Но другие считают иначе. Особо суеверные личности стараются вообще не ходить мимо нехорошего дома. Они специально переходят на противоположную сторону улицы. Другие, идя мимо, задерживают дыхание, как будто проходят по кладбищу, и стараются не шуметь, чтобы не потревожить духов мертвецов. Еще кое-кто, проходя мимо дома, сжимает кулаки, убирая внутрь большие пальцы, правда, я не знаю почему. Знаю просто, что кое-кто так делает. Суеверия, связанные со смертью, у нас распространены очень широко. Если видишь свою тень без головы, значит, скоро умрешь. Сова, которая ухает днем, предвещает чью-то смерть. Птица, которая бьется в окно, тоже означает, что смерть близка. Смерть приходит три раза. А покойников надо выносить из дому вперед ногами. Всегда.

Ни во что такое я не верю. Для этого я слишком скептик.

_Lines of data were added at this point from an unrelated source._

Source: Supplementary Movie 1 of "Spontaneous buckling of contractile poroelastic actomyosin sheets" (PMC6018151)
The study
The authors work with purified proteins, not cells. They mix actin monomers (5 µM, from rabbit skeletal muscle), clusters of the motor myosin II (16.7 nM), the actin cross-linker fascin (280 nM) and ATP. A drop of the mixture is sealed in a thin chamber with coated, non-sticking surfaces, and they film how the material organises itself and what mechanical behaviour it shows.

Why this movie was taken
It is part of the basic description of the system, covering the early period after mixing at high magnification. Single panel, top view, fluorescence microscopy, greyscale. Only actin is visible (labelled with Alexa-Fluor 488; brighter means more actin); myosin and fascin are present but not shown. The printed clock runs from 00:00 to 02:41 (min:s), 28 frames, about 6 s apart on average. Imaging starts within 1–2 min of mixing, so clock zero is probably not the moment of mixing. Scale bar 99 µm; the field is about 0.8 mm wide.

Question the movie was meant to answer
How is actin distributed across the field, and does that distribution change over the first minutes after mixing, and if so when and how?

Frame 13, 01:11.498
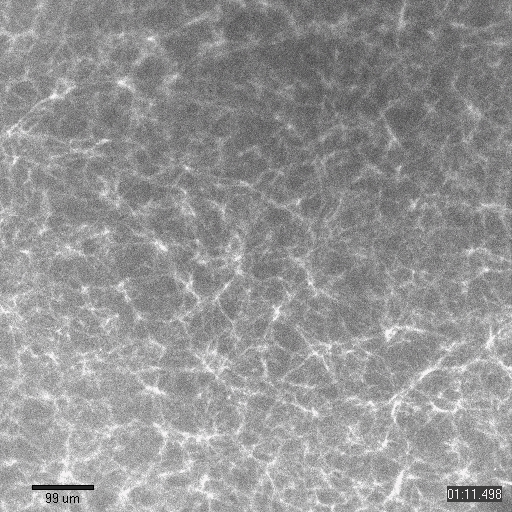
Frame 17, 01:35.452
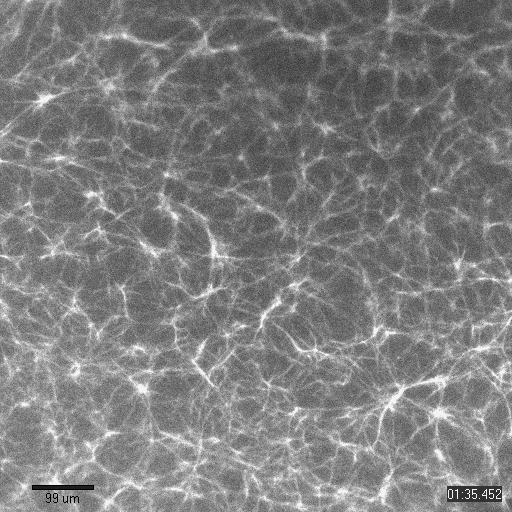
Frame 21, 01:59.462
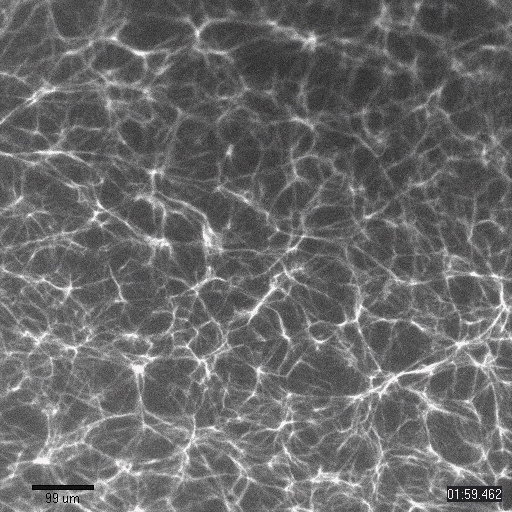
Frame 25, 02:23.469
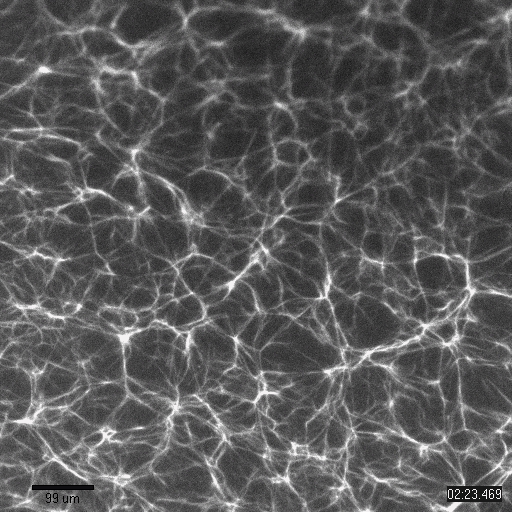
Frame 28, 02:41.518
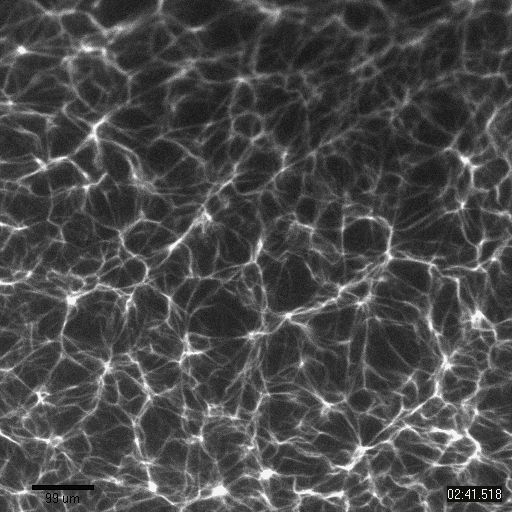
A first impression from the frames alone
A dense band of thick cables and bright nodes moves in behind the contracting mesh. Seen: from about 02:29 a second thick, node-rich chain enters the lower-right region. It runs roughly parallel to the first cable and across the direction of travel, and it looks more compact than the mesh ahead of it. Inference: a gel that loses solvent fastest at its margin could densify from the edge inward, so this may be a compacted rim or density front. It may instead be ordinary patchiness from an unseen region.

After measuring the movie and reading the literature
Denser gel slides in from one side
In the last 20 seconds, one crowded zone of thick actin cables slides into view from the lower right of a shrinking gel; it is probably part of the denser outer gel that the authors already describe in other drops, although the gel's edge is never seen here.

What cannot be shown comes first. The gel's edge is never in view, and the incoming material was outside the field at earlier times, so neither its distance from the rim nor its earlier density can be measured. There is one band, in one gel.

The observation itself is sound. A thick chain shows its tip by 02:11-02:17 and crosses the lower-right corner by 02:29-02:41, with crowded mesh behind. Each frame is rescaled to a maximum of 244, so I compared regions within frames. The corner rises from 1.09 of the frame median in frame 24 to 1.34 in frame 28, while the left, top and centre barely change. Of 117 same-size windows elsewhere, none matches it in frames 27 or 28; in frame 25, 37% did. The excess survives four illumination corrections in frame 28, but only marginally in one, which also removes it in frame 26. A finer mesh is my visual impression; the pore measure was too noisy.

The motion agrees with gel being drawn in from its outer side: speed in the last interval increases from 4.8 µm/s at upper left to 10.7 at lower right. The local strain test is weak. Lower-right compaction was slower than upper-left in the first of three intervals and faster in the next two, with no step at the chain. The material therefore probably arrived dense.

Other movies give qualified support. A dense outer zone is clear in 2 of 4: Movie 2, where the gel edge follows, and Movie 9. Movie 3 is mixed, with a weak excess in mid-contraction that reverses. Movie 8, late in contraction, is opposite: brightness increases away from its edge.

The paper reports that contraction starts at the boundary and that density rises first at the periphery and then inward. It plots this for other gels in Supplementary Figs 4 and 5, Fig. 5 and Fig. 4g. For this gel, Supplementary Figs 1 and 2 show homogeneity at 200 and 308 s, and Fig. 1b stops at 324 s, before the band enters by my time matching. Edge densification is also known in contracting microtubule networks.

I judge compacted outer gel about 65% likely and ordinary patchiness about 28%. The mechanism, unbalanced boundary stress with poroelastic relaxation, is the authors' and is untested here. What remains new is only that Movie 1 probably contains one more example.

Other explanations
1. Ordinary patchiness or a chance thick bundle advected into view, about 28%. For: a similar cable formed inside the field from about 00:41; n is one band; strain is nearly uniform; the band occupies only a corner. Against: no same-size window elsewhere in frames 27-28 matches it, and none in frames 12-24 exceeds 1.17. Those windows overlap and come from one gel, so rare patches outside the field are not excluded.

2. Strain localisation, a compaction band forming in place, about 4%. For: lower-right strain rate somewhat higher in 2 of 3 intervals. Against: no resolved step, and the chain is bright on entry. PIV windows of 64 px (about 100 µm) could blur a narrow step.

3. Display, lighting or focus artefact, about 3%. Rescaling is real but cannot favour one corner within a frame; lighting corrections change the size of the excess but not its sign in frames 27-28. Focus was not measured separately.

4. Stage drift showing another region: cannot be separated from mean velocity, but a rigid shift cannot produce the convergence measured in a check.

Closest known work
PMC6018151 (source, opened): same system; peripheral densification and inward propagation reported, plotted and modelled. Left as new: only that one such dense zone probably also enters Movie 1.

PMC4764591, Foster et al. 2015 (opened at passages): contracting microtubule networks in extract become denser at their edges, with speed increasing superlinearly from the centre; different filaments and motors, and an active-fluid account.

PMC5067607 (not opened, abstract opening only): boundary force balance in light-activated actomyosin gels.

PMC3388086 (not opened, abstract opening only): contraction mechanisms in actin/fascin active networks.

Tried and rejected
Raw brightness over time: rejected, frames rescaled. Mesh size by distance transform: too noisy to support finer mesh. First PIV pass: search range too small for the fast corner, repeated with a motion prior. Movie 2 PIV: stage apparently moves and the bottom zone is poorly tracked; strain rates not used. Movie 2 rows: the bottom row rises from 60 to 84-87 as the bundles enter, but the top row is brighter throughout (80 to 94-98), so brightness there is not a clean edge-to-centre profile. Movie 8 brightness profile includes beads, reduced by a median filter. Density at 00:50: not testable.

Самое смешное, Женевьева даже умерла не в том доме. Жила-то она, конечно, там, а умерла в другом месте. Так с какой стати там должен обитать ее призрак?

Но, может быть, я слишком прагматичен.

Куин

Наступает вечер, сгущаются сумерки, а Эстер все нет.

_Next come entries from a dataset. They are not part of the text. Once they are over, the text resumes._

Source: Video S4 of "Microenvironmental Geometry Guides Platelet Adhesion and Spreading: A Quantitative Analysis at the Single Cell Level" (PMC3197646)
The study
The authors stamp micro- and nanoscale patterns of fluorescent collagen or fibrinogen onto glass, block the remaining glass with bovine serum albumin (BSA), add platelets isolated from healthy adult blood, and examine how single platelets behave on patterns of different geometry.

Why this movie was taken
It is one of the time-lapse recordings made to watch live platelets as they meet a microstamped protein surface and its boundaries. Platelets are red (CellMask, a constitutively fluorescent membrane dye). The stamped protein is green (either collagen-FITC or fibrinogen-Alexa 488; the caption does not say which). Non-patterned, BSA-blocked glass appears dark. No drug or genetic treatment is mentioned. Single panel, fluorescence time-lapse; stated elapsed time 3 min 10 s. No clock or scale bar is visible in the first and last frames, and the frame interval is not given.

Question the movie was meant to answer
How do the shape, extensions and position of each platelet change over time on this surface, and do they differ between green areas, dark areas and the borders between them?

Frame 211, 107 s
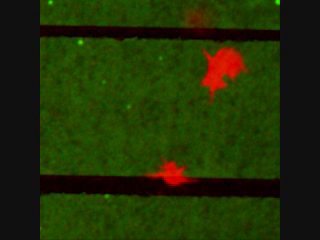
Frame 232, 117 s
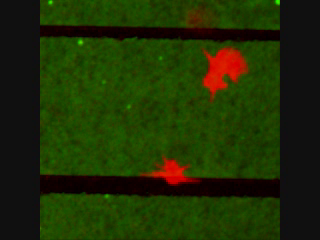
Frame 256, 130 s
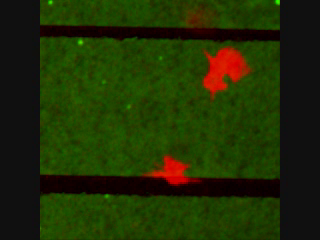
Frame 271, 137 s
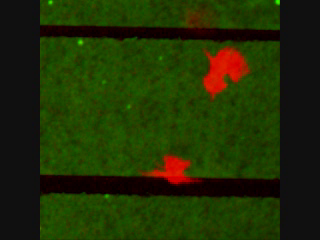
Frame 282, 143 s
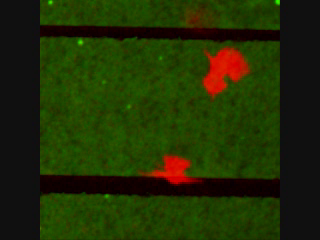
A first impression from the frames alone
A process over bare BSA becomes long-lived only after the ligand side starts to spread. Seen: before about 95 s, BSA processes swing, shorten or vanish within roughly 10-15 s. The one that appears at about 103-107 s keeps its direction to 190 s and thickens slightly at its base, without any sheet. Inference: a gripped ligand side may steady the whole cell, so BSA processes no longer swing passively. Alternatively the process may lie on the border itself and touch ligand, or find protein adsorbed on the BSA. Persistence here is not proof of adhesion to BSA.

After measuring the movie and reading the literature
Lasting platelet process hugs the protein border
In one platelet, the only thin process that lasted to the end of the movie on the blocked-glass side ran along the edge of the protein, too close to tell whether it touched the protein, and it appeared just after the cell began to spread.

A platelet sits on the border between a green protein band and a narrow BSA-blocked gap. The first reader saw processes over BSA swing and vanish until the protein side spread, after which one persisted.

Two limits come first. Contact with the protein was not imaged, and this is one cell with one onset and about 38 real exposures 5 s apart.

The late process is real. It appears at 100.5 s, two to three exposures after ligand-side area begins to rise, and is present in 18 of 18 later exposures. Its base thickens but no sheet forms.

The earlier behaviour is overstated but not reversed. At least three processes lasted about 25-30 s before spreading, twice the reader's figure: a right stub on the border, a lower-left process and a lower-right one. A right apex was there from 5.5 s, but it is partly cell body. No definite process before spreading reached the 85 s of the late one.

The late process is not out over bare BSA. Its ridge runs parallel to the green edge 2.0-3.6 px away, while the process is about 5 px wide and the red and green edges disagree by about 1 px. Green is clipped to zero over BSA, so touching the protein cannot be excluded. A left partner runs along the same edge just inside the protein. After spreading no detected process points deeper into the gap.

Border contact is my preferred explanation, about 55% likely. Against it, the earlier border stub lasted no longer than processes deep in the gap, and ended in a whole-cell rearrangement. Position alone therefore does not explain persistence, and steadying by the gripped side, about 25%, remains open; both may act.

The other movies give no support for a rule: 0 of 2 testable border cells repeat it. In Video S3 a BSA-reaching process swung for about 360 s before the sheet formed, which counts against both readings, and later ones varied and retracted. Video S2 ends with a rim along its border. Video S1 hides the stripe during the filopodial stages.

The paper already says that filopodia anchor to protein or retract, and that spreading stays within the border; it shows dense actin at the border. Other work describes unstable platelet filopodia becoming stable and matrix contact stabilising fibroblast filopodia. What remains is a single timed example. Interference reflection or TIRF on many border cells, with unclipped ligand signal, would decide.

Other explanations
1. Ligand-side grip steadies the whole cell (about 25%; compatible with the main reading). FOR: order in time; the abrupt loss of two processes at 60-65.5 s was a whole-cell rearrangement and none followed after onset; the centre moves from 3 px on the BSA side to 7 px on the ligand side. AGAINST: S3 BSA processes still vary and retract after the sheet forms, and one lasted about 360 s before it; one onset only.
2. Chance and censoring (about 10%): 1 late process against at least 3 earlier ones, in one cell.
3. Adhesion to BSA or to protein adsorbed or secreted on it (about 5%). FOR: clipped green would hide weak protein. AGAINST: no sheet, and no process persists deeper in the gap after onset.
4. Registration or blur, the process really being on the ligand (about 5%). FOR: 0.8-1.2 px red/green difference here. AGAINST: less than the 2.0-3.6 px offset; at the gap's other edge the difference is only +0.2 to -0.4 px, so this may be clipping and not a shift.

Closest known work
Nearest: PMC3197646 (source, opened). Same cells; filopodia anchor to protein or retract, spreading follows borders. Left as new: only that, in one cell, the one lasting BSA-side process ran along the border and began just after spreading onset.
PMC7281675 (passages opened): platelet filopodia go from unstable tapping to stable attachment, then lamellipodia; uniform ligand, no BSA border.
PMC4776100 (passages opened): filopodia reach along or over holes and lamellipodia there may retract; topographic, not chemical, borders.
PMC4167701 (passages opened): filopodia become more stable on matrix contact, and unattached ones bend, move along the edge and fuse; fibroblasts.

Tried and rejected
Repeated frames: confirmed, so lifetimes were counted per exposure. Drift: rejected, border stable to about 0.03 px. Border position alone as predictor of lifetime: not supported before onset. A background and sharpness change near 35.5 s may hide earlier thin processes, so early lifetimes are lower bounds. Misregistration: about 1 px at this edge, not enough alone. First edge fit used the wrong rows and failed. S3 automatic tip tracking was noisy because the border is ragged (scatter 2.7 px), so S3 rests on visual panels. The a check detector missed the faint lower-right process at 85.5 s, visible in a check, and fragmented the 0-30 s processes. A faint isolated red spot near the far border at frames 206-211 was not identified.

На следующий день я с трудом выхожу на улицу и тащусь на работу, хотя больше всего мне хочется сидеть дома и ждать Эстер. Она может вернуться на вторые или на третьи сутки, если верить диспетчеру службы 311, а Эстер нет всего сутки.

Семьдесят процентов пропавших уходят добровольно; это тоже она мне сказала. А еще я знаю, что Эстер ищет новую соседку – хочет меня заменить. Пораскинув мозгами, я прихожу к выводу: исчезновение Эстер как-то связано со мной и моей небрежностью. Я уже поняла, что я – никудышная соседка. Да, возможно, я в чем-то виновата, но лучше мне не становится. Эстер как будто врезала мне ногой в зубы. Оказывается, она хочет меня выставить…

Но я не могу сидеть дома еще два дня и ждать, что Эстер появится, как по волшебству. Мне нужно ходить на работу и надеяться: когда она вернется, мы все обсудим. Если она вернется.

Утром в понедельник я сажусь на двадцать второй автобус и еду в центр. Сама не знаю, почему я решила надеть короткую юбку. На каждой автобусной остановке – а автобус останавливается буквально на каждом перекрестке – двери открываются, и в салон врывается морозный ноябрьский воздух и нападает на мои голые ноги. На мне колготки, не поймите меня неправильно, но тонкие колготки совершенно не защищают от безжалостного ветра в Городе ветров, как называют Чикаго. В сумке у меня туфли-лодочки, на ногах – спортивные туфли; я воплощение работающей женщины. Видела бы меня сейчас моя мать! Она бы гордилась мною.

На мне наушники, в планшете, лежащем на коленях, играет музыка. По крайней мере, музыка заслоняет меня от кашля, чихания и сопения окружающих пассажиров. Я даже могу притвориться, будто меня здесь нет, хотя ласковый голос Сэма Смита, который уговаривает меня остаться, – совсем не плохое начало дня. Какой-то болван приоткрыл окошко, и температура в салоне автобуса стремительно падает. Я плотнее укутываюсь в куртку и рявкаю на сидящего сзади мужчину, чтобы перестал трогать мои волосы. Я вижу его уже не в первый раз. Это бездомный, бродяга; наверное, все, что насобирал на улицах, потратил на билет, чтобы хоть немного погреться. Не потому, что ему некуда ехать, а потому, что он никуда не едет. Он катается на автобусе, потому что в автобусе тепло. Едет, пока его не выгоняет водитель, а потом сходит. Клянчит еще денег и, как только набирает еще два доллара, платит за проезд и снова катается.

Мне его немного жаль. Совсем немного.

Но если он еще раз до меня дотронется, я пересяду.